▶ _YOUR INSTRUCTIONS_: Return every line from the records below in which the word "depletion" is found.
** Opening EXTRACTED INFORMATION block **
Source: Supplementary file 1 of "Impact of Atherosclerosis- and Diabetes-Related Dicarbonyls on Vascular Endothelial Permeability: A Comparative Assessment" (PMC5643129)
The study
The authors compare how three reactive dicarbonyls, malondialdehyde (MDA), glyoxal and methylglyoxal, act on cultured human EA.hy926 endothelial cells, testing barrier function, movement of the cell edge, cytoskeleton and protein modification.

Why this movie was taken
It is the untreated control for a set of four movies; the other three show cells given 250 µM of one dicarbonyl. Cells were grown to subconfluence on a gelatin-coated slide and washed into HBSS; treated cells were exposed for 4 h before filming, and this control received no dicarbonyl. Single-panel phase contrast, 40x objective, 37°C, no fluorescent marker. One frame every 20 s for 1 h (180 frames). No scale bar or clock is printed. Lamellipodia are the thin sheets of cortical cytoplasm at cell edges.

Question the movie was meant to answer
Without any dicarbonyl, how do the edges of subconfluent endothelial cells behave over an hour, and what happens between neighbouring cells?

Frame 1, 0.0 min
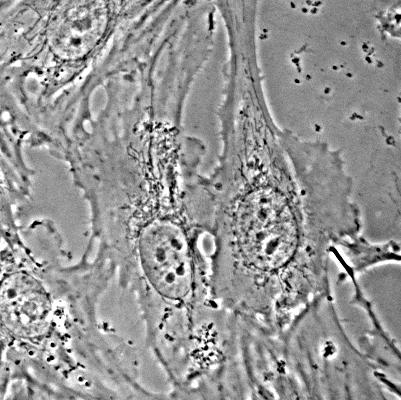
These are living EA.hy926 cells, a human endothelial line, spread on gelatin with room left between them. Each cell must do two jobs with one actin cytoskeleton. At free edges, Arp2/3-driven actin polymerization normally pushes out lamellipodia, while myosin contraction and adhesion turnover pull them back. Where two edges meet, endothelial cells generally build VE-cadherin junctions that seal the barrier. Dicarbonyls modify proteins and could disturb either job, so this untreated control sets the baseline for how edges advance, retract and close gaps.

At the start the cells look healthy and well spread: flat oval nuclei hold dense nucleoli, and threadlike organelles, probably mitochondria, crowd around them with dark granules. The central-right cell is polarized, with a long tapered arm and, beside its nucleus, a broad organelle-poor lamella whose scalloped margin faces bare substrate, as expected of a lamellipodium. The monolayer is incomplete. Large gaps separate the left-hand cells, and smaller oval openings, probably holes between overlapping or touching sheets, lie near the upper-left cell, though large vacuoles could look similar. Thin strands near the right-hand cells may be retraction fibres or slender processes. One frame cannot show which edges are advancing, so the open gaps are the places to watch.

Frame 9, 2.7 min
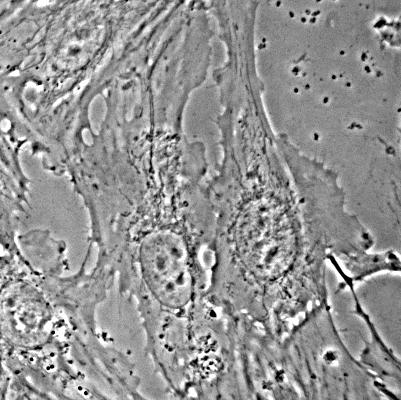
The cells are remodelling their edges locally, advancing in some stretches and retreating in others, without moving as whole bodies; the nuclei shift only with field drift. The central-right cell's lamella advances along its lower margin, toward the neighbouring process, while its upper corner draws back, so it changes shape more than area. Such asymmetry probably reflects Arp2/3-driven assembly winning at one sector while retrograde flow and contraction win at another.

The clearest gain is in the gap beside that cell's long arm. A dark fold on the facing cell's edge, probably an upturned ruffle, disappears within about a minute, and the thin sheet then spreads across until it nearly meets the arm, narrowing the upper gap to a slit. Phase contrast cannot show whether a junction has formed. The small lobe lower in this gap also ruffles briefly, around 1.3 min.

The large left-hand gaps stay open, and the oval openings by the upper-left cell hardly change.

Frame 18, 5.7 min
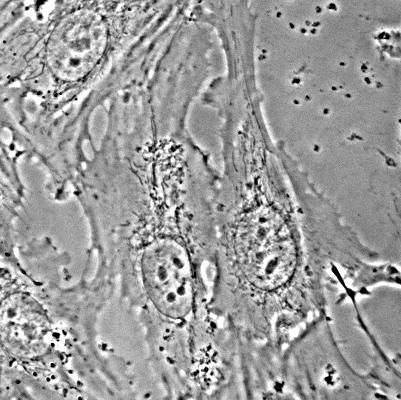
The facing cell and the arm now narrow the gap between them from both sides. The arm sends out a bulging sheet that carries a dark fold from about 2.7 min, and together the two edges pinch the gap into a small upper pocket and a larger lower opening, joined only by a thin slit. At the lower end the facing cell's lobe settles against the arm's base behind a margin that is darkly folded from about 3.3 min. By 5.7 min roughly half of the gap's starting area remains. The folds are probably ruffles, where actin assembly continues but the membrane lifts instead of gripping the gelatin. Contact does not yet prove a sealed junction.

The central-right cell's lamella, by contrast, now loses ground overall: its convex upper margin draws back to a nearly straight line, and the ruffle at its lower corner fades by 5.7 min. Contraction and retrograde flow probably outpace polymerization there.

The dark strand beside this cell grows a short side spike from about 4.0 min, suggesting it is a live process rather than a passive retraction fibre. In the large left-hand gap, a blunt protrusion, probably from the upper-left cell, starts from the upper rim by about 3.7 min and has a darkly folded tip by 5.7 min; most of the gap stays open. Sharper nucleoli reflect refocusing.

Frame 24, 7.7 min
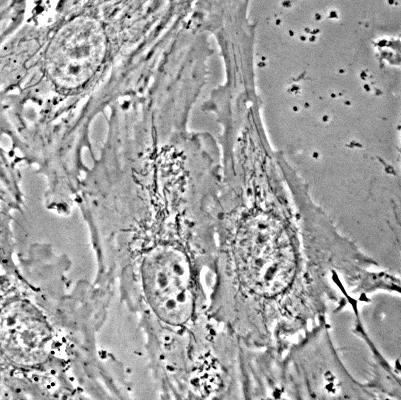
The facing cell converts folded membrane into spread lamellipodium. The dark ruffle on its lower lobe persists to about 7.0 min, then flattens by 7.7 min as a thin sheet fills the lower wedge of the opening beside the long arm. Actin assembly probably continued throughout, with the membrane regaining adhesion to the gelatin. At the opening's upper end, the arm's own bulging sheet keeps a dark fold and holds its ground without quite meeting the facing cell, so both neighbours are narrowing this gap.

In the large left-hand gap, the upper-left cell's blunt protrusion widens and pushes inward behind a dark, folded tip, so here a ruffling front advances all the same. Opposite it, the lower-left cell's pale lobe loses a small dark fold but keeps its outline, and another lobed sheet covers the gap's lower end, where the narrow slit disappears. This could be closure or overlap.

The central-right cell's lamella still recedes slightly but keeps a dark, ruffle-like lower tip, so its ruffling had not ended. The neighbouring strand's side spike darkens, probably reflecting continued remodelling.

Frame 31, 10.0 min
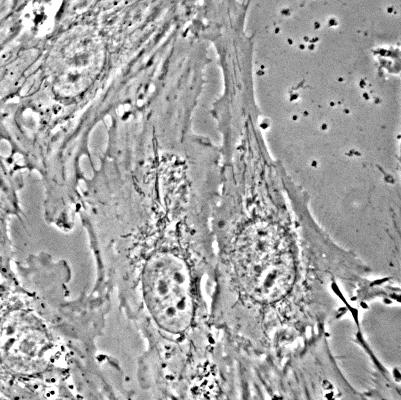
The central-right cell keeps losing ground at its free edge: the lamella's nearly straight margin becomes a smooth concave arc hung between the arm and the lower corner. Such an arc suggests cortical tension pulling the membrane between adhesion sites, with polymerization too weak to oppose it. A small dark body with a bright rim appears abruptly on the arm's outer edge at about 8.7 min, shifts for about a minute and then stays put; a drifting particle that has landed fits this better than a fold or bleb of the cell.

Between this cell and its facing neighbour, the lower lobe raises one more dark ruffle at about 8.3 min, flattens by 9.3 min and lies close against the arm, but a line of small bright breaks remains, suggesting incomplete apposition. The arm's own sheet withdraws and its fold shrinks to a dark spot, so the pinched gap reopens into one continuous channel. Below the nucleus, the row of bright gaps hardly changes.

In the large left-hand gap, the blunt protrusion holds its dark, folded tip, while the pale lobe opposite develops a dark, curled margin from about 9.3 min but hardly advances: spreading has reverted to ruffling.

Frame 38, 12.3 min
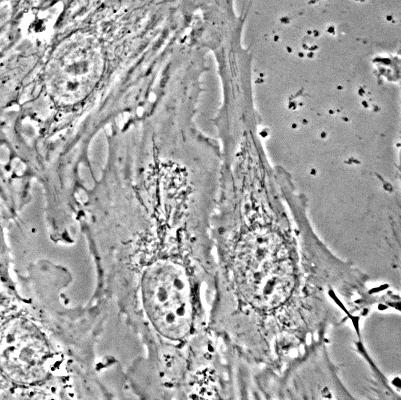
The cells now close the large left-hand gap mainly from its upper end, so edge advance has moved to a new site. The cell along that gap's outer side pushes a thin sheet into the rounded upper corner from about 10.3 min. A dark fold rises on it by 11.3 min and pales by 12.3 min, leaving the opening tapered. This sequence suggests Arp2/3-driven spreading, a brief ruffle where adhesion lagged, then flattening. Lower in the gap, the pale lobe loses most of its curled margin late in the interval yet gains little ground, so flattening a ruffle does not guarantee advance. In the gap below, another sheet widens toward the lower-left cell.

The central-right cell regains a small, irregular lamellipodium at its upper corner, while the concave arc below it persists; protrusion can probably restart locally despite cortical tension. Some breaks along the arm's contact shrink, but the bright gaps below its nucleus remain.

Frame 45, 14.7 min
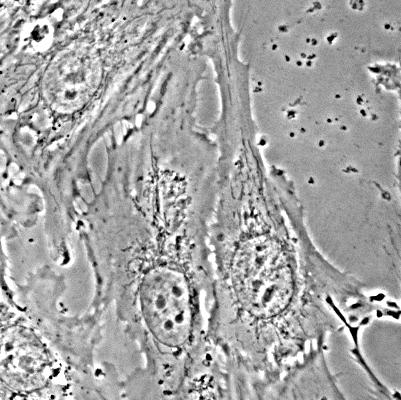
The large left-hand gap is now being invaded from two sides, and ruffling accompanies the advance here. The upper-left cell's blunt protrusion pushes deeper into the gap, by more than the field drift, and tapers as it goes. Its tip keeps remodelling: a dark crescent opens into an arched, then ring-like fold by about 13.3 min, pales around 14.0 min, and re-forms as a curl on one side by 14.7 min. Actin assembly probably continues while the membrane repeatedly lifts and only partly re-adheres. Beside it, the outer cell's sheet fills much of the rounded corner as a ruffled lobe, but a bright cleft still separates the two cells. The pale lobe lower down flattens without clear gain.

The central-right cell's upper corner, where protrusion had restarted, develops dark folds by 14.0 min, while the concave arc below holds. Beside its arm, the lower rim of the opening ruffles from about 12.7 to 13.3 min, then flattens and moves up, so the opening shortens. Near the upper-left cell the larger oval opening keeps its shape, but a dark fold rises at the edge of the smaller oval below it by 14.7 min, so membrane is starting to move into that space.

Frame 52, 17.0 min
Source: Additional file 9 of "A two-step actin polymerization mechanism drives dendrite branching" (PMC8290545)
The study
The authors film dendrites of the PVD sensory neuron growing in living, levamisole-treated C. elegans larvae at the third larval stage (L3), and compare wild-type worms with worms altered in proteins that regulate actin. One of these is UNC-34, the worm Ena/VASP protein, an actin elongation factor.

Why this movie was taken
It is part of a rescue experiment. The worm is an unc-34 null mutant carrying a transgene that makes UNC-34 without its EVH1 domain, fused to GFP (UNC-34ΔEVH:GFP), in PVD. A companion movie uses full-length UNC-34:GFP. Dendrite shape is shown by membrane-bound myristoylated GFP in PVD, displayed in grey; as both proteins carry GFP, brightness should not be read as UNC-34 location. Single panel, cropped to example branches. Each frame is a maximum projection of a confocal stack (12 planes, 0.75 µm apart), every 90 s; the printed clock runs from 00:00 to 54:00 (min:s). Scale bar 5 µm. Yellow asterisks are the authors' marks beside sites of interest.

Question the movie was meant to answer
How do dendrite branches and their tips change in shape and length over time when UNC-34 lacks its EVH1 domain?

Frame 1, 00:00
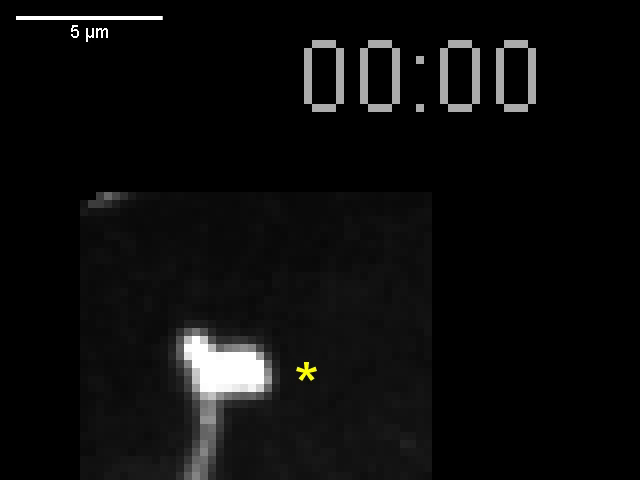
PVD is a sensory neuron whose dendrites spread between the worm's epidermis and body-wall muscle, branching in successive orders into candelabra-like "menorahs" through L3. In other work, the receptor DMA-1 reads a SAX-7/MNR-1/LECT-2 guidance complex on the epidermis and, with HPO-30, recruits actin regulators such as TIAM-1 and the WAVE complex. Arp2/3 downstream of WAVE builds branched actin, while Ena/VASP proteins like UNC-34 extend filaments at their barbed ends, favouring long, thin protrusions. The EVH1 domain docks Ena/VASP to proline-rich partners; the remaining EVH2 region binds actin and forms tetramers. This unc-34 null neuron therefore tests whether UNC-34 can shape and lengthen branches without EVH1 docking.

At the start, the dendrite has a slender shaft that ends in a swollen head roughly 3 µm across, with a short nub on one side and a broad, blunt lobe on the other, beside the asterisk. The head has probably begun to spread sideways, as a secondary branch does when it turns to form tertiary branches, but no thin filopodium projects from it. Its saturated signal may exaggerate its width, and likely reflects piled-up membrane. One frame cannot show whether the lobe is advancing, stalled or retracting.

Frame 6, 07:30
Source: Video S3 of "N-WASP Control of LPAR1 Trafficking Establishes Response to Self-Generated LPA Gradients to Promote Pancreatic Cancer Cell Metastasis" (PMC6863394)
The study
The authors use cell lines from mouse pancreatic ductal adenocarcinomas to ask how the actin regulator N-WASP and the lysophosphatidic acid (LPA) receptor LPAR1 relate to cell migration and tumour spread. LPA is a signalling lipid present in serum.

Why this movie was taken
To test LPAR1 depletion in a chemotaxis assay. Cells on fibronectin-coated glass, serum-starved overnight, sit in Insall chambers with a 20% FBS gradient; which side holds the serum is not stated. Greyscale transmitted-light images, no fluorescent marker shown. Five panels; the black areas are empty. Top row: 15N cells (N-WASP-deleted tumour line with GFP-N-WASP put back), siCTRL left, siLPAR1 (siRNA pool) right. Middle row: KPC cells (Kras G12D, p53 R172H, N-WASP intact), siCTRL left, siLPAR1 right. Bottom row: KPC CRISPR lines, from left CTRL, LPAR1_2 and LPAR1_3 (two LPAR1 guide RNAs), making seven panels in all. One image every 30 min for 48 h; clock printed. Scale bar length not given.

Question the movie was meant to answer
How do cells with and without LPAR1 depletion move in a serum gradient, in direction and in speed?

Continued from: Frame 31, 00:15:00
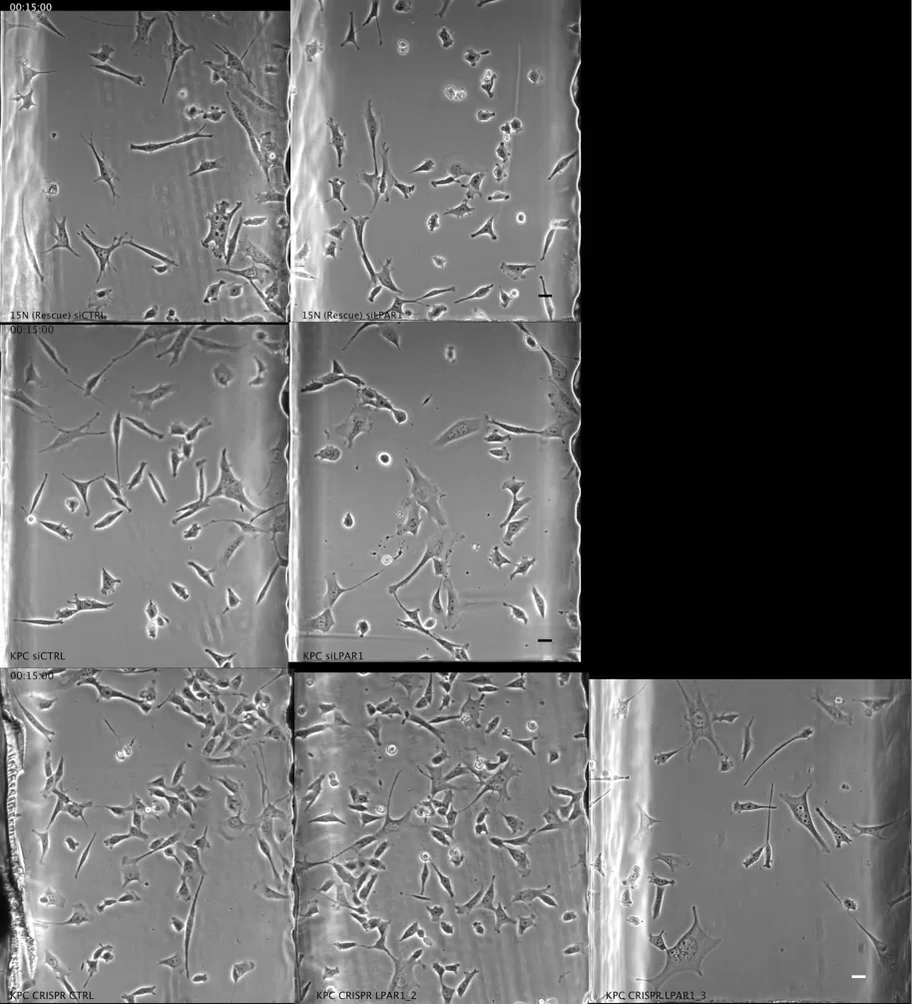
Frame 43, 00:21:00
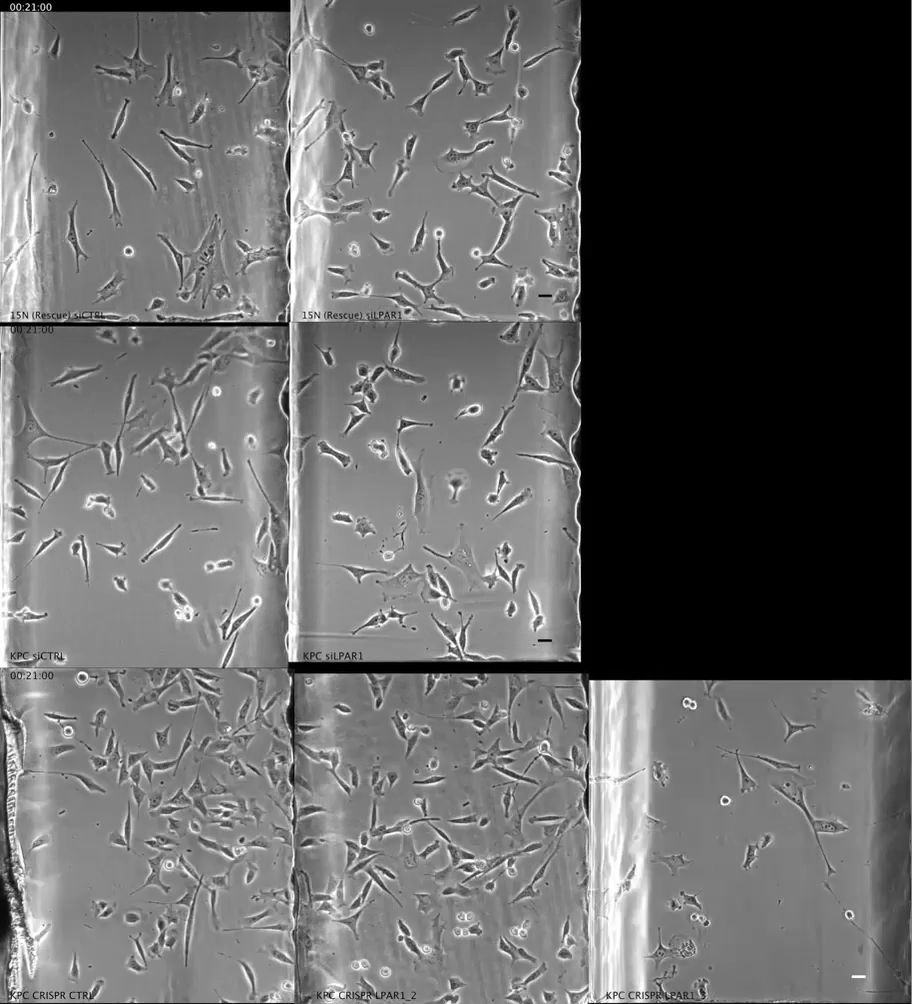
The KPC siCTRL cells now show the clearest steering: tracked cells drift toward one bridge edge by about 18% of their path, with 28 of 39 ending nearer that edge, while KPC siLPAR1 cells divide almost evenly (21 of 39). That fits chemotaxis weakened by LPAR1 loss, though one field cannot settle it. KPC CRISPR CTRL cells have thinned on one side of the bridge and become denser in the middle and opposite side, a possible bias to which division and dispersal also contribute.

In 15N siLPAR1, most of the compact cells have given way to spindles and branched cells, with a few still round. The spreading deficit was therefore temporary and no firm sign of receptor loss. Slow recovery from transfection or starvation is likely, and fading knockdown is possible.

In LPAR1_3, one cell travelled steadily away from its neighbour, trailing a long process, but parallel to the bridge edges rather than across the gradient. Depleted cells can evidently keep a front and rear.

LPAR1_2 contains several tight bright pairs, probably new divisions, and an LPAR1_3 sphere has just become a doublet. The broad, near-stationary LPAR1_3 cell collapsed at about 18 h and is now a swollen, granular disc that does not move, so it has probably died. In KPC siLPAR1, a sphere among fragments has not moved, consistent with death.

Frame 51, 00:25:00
** Closing EXTRACTED INFORMATION block **
▶ _EXERCISE OUTPUT_:
To test LPAR1 depletion in a chemotaxis assay. Cells on fibronectin-coated glass, serum-starved overnight, sit in Insall chambers with a 20% FBS gradient; which side holds the serum is not stated. Greyscale transmitted-light images, no fluorescent marker shown. Five panels; the black areas are empty. Top row: 15N cells (N-WASP-deleted tumour line with GFP-N-WASP put back), siCTRL left, siLPAR1 (siRNA pool) right. Middle row: KPC cells (Kras G12D, p53 R172H, N-WASP intact), siCTRL left, siLPAR1 right. Bottom row: KPC CRISPR lines, from left CTRL, LPAR1_2 and LPAR1_3 (two LPAR1 guide RNAs), making seven panels in all. One image every 30 min for 48 h; clock printed. Scale bar length not given.
How do cells with and without LPAR1 depletion move in a serum gradient, in direction and in speed?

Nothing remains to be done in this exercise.